# DATASET RECORDS

- Opening Delimiter -

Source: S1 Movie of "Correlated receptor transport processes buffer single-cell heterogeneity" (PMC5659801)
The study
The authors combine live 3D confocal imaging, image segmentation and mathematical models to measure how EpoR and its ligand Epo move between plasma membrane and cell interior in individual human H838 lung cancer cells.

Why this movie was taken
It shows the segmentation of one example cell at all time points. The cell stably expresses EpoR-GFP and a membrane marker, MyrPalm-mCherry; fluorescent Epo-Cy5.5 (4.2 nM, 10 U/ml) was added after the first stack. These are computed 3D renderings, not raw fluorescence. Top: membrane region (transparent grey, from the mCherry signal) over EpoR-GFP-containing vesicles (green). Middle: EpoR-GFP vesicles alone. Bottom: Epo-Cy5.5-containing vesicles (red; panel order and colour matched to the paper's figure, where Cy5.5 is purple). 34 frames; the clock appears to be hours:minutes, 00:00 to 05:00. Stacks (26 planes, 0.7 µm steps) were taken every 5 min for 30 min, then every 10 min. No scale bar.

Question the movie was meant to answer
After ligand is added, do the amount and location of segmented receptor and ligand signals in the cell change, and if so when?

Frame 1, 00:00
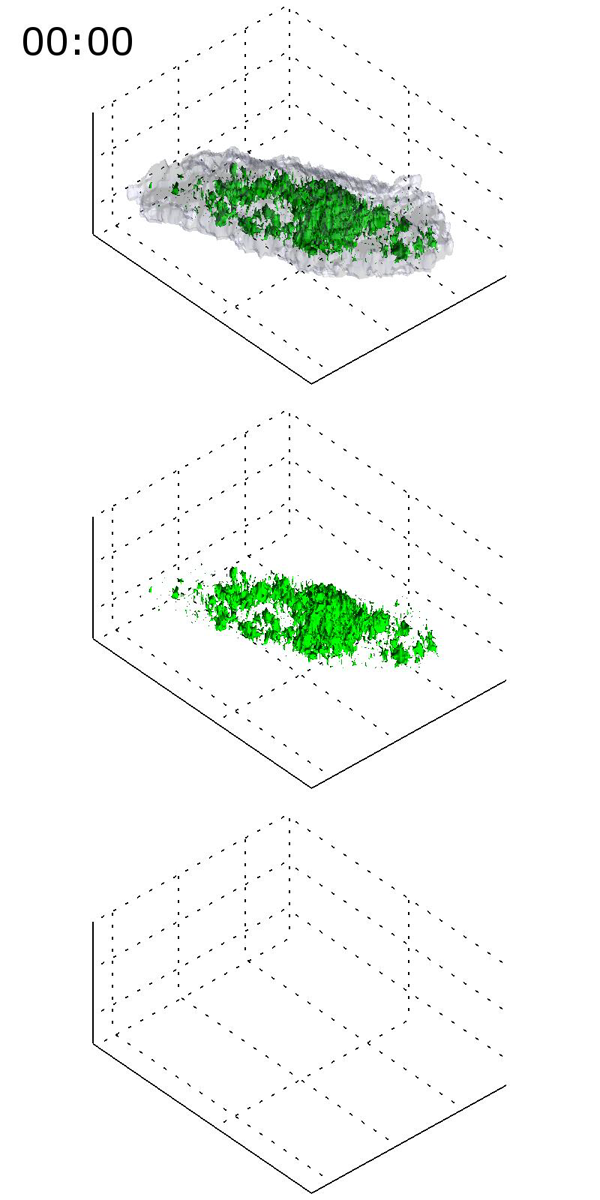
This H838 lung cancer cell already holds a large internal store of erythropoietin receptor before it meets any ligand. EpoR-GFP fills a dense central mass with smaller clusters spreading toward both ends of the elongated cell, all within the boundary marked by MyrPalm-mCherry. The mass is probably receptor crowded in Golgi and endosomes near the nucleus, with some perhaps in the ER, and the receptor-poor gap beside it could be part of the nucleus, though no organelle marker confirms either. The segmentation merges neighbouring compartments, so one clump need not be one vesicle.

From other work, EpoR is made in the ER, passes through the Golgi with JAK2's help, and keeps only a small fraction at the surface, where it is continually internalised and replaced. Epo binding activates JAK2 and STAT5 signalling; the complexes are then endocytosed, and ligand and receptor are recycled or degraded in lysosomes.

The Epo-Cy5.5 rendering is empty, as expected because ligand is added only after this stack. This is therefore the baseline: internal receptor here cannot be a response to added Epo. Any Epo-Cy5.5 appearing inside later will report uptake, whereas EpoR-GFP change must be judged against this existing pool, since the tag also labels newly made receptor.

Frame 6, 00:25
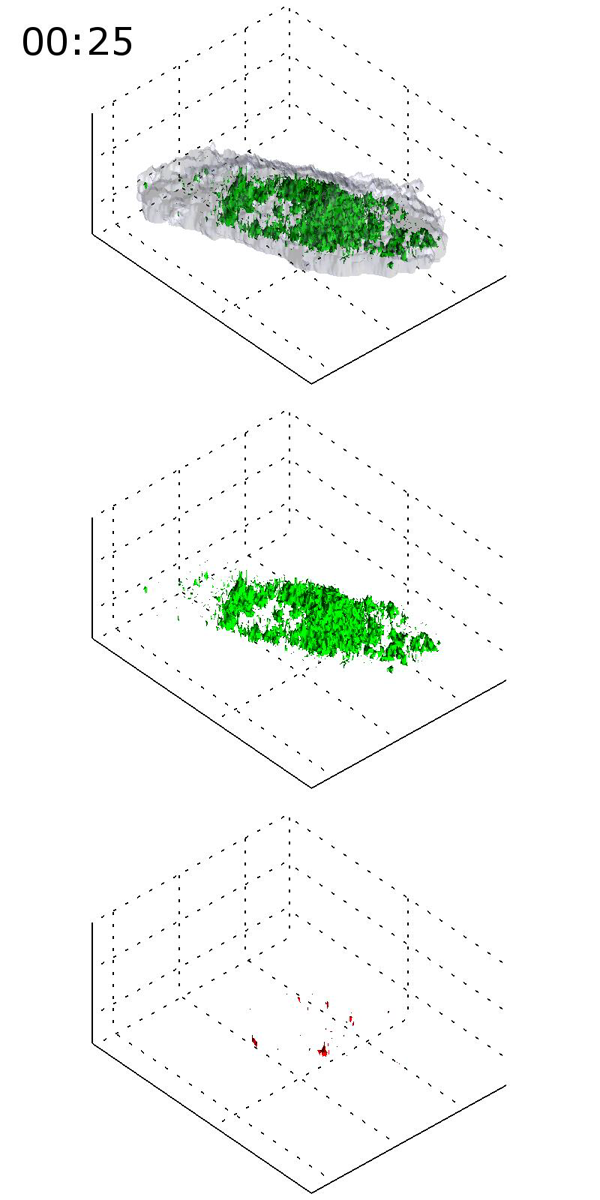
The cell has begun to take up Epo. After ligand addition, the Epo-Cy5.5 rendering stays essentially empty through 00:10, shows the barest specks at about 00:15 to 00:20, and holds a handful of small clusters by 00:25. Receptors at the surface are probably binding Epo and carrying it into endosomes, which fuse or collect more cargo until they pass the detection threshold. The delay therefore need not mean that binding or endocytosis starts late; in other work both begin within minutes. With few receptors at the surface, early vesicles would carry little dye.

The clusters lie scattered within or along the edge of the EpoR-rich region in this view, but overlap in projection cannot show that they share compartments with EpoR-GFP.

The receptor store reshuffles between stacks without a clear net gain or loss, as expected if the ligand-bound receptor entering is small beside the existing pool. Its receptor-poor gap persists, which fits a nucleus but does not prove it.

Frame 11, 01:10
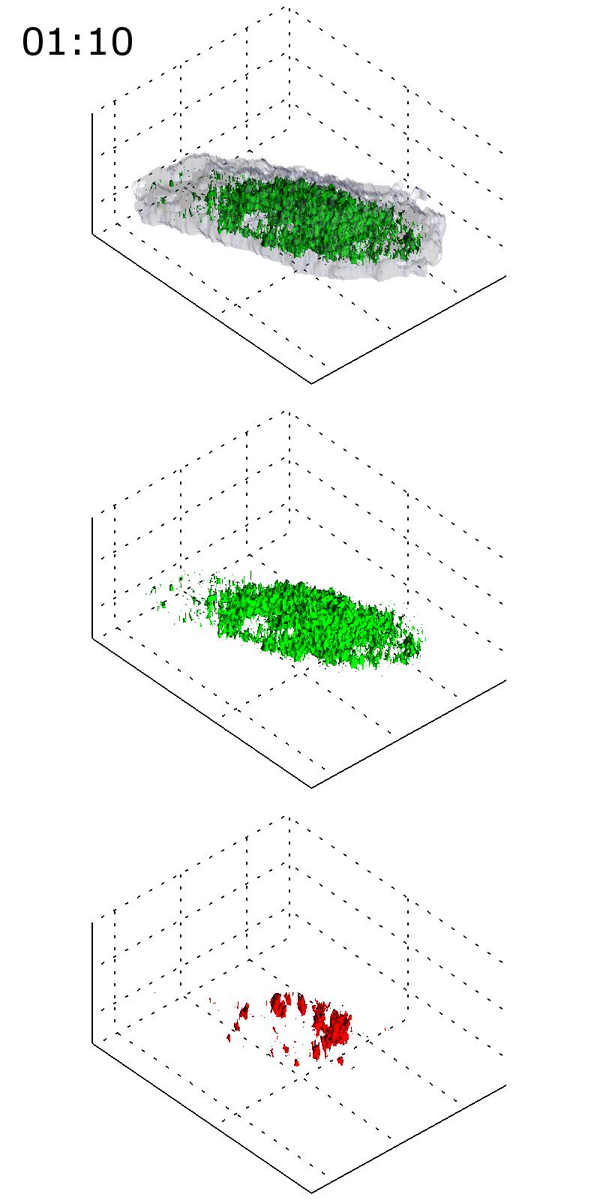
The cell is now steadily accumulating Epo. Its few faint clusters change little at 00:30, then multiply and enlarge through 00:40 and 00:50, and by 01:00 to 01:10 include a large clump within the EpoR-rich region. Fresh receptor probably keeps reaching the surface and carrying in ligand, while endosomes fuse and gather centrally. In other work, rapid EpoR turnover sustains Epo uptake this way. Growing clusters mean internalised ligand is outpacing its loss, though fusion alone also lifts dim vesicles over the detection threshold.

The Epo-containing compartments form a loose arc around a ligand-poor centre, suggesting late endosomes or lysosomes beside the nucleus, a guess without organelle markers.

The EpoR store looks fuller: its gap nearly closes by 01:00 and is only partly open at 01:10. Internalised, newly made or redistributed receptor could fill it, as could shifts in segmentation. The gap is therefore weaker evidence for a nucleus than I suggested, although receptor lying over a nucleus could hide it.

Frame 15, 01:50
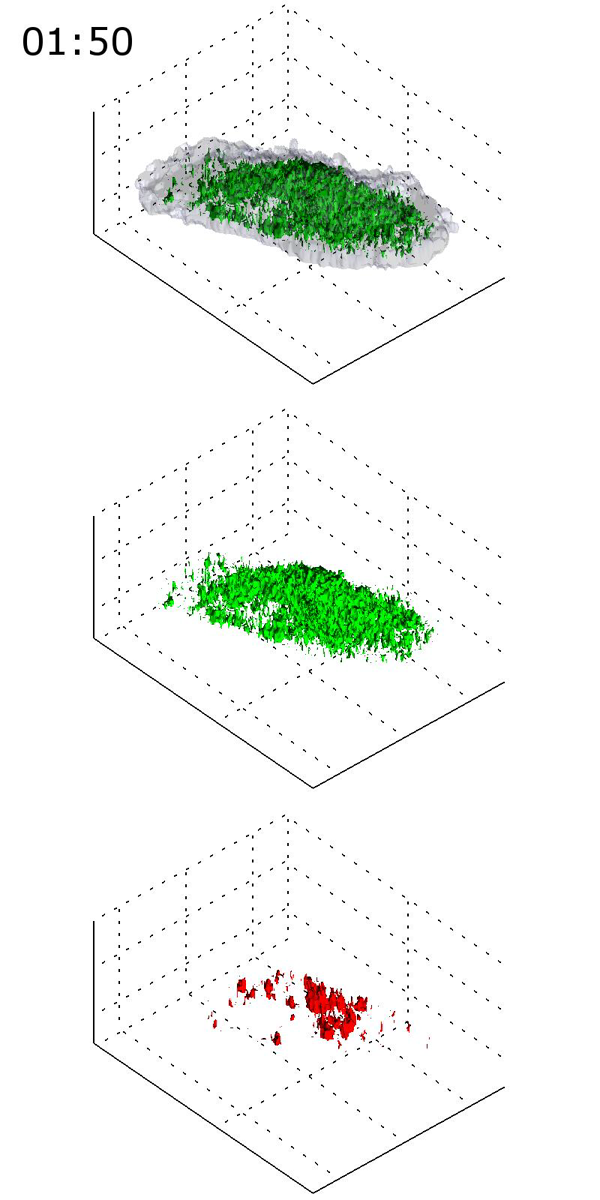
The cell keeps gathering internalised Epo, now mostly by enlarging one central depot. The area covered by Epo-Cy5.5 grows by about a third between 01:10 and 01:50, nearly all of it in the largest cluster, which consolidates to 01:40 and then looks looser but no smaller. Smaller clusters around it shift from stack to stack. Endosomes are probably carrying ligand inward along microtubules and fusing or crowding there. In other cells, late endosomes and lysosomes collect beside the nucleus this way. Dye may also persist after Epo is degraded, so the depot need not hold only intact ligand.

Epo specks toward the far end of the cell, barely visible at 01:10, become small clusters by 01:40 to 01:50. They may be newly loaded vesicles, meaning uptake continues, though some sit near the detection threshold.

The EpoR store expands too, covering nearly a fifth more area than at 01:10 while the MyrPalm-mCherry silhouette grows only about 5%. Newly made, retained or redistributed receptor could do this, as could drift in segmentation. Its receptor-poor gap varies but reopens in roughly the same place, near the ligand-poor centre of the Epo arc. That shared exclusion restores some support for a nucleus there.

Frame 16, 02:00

- Closing Delimiter -
- Opening Delimiter -

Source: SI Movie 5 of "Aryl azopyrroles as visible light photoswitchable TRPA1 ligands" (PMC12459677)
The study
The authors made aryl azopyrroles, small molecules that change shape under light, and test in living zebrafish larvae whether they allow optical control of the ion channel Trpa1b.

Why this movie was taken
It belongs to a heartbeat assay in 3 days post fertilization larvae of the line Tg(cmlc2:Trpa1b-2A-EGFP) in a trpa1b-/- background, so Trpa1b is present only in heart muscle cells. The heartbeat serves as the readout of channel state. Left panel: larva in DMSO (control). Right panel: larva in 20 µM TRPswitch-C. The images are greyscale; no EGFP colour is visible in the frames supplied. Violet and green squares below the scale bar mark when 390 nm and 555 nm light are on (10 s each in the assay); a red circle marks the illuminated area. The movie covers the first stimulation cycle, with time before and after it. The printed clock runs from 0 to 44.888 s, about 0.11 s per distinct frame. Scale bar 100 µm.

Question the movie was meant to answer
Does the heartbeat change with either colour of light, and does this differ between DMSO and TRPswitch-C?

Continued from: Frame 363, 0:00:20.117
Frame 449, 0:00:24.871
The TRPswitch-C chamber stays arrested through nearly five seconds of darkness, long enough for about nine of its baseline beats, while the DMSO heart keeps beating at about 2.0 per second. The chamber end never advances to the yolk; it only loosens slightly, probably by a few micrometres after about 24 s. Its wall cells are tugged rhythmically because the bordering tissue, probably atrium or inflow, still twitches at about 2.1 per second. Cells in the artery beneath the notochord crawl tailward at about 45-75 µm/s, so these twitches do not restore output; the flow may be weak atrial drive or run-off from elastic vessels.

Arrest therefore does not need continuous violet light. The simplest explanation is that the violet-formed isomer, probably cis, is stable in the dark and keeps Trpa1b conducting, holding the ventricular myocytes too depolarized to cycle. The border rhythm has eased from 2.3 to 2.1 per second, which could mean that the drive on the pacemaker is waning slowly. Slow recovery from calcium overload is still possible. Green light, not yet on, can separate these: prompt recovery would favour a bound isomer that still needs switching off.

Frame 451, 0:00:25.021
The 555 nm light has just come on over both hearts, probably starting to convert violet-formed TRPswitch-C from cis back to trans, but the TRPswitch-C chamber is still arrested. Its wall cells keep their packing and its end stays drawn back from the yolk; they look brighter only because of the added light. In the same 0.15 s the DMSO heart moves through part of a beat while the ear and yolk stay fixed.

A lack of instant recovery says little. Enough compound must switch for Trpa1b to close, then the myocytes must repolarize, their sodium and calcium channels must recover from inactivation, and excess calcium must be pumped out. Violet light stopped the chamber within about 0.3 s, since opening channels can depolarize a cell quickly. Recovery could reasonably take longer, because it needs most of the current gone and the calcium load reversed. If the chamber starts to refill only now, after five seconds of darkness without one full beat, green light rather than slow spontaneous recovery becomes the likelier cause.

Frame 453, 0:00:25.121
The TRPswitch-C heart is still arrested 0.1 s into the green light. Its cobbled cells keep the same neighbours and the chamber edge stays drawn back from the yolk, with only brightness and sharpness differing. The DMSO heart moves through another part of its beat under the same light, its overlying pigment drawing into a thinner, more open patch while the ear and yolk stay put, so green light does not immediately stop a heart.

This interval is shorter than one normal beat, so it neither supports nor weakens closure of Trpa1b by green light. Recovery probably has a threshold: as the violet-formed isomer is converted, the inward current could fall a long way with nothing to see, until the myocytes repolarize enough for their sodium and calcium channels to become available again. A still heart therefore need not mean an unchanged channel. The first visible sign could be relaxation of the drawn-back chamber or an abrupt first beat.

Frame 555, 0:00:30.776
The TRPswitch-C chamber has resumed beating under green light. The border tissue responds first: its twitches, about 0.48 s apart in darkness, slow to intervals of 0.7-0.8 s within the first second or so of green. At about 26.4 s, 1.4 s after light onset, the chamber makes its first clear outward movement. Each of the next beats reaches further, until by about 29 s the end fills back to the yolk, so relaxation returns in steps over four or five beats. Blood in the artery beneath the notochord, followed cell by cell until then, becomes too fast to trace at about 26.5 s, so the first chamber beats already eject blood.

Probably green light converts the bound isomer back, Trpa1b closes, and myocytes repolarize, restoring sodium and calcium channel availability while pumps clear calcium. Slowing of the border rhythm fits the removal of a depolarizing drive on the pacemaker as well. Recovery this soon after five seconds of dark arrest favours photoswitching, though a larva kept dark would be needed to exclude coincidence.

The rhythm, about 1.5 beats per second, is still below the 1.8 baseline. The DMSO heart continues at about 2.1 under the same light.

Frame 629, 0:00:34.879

- Closing Delimiter -
- Opening Delimiter -

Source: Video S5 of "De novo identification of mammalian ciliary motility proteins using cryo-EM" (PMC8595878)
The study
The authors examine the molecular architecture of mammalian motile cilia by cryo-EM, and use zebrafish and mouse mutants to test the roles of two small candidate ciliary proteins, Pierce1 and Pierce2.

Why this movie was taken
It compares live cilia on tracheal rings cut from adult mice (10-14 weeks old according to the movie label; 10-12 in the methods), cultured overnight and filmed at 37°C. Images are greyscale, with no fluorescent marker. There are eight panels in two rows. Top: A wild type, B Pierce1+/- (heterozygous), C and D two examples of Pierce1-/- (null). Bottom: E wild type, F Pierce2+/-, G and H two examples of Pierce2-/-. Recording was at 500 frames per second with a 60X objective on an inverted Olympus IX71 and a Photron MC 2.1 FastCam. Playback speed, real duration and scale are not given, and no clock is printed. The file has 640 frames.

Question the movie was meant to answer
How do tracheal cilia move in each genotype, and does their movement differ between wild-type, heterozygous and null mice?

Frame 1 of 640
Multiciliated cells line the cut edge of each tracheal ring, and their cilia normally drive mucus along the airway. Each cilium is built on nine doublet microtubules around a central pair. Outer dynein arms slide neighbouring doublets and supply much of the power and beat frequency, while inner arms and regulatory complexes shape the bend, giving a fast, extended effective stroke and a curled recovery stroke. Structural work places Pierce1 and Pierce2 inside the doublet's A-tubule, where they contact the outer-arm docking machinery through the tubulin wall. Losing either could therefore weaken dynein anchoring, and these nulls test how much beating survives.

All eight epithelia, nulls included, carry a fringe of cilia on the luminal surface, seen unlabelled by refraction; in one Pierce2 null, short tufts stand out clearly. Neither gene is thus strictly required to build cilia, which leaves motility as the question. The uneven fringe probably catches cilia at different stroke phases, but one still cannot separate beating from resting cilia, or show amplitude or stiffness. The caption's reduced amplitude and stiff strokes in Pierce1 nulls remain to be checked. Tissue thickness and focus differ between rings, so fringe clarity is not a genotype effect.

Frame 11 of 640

- Closing Delimiter -

# WHAT TO WORK ON
With "Source" as the word to match, copy each line of the records that has it.

# EXERCISE RESULT
Source: S1 Movie of "Correlated receptor transport processes buffer single-cell heterogeneity" (PMC5659801)
Source: SI Movie 5 of "Aryl azopyrroles as visible light photoswitchable TRPA1 ligands" (PMC12459677)
Source: Video S5 of "De novo identification of mammalian ciliary motility proteins using cryo-EM" (PMC8595878)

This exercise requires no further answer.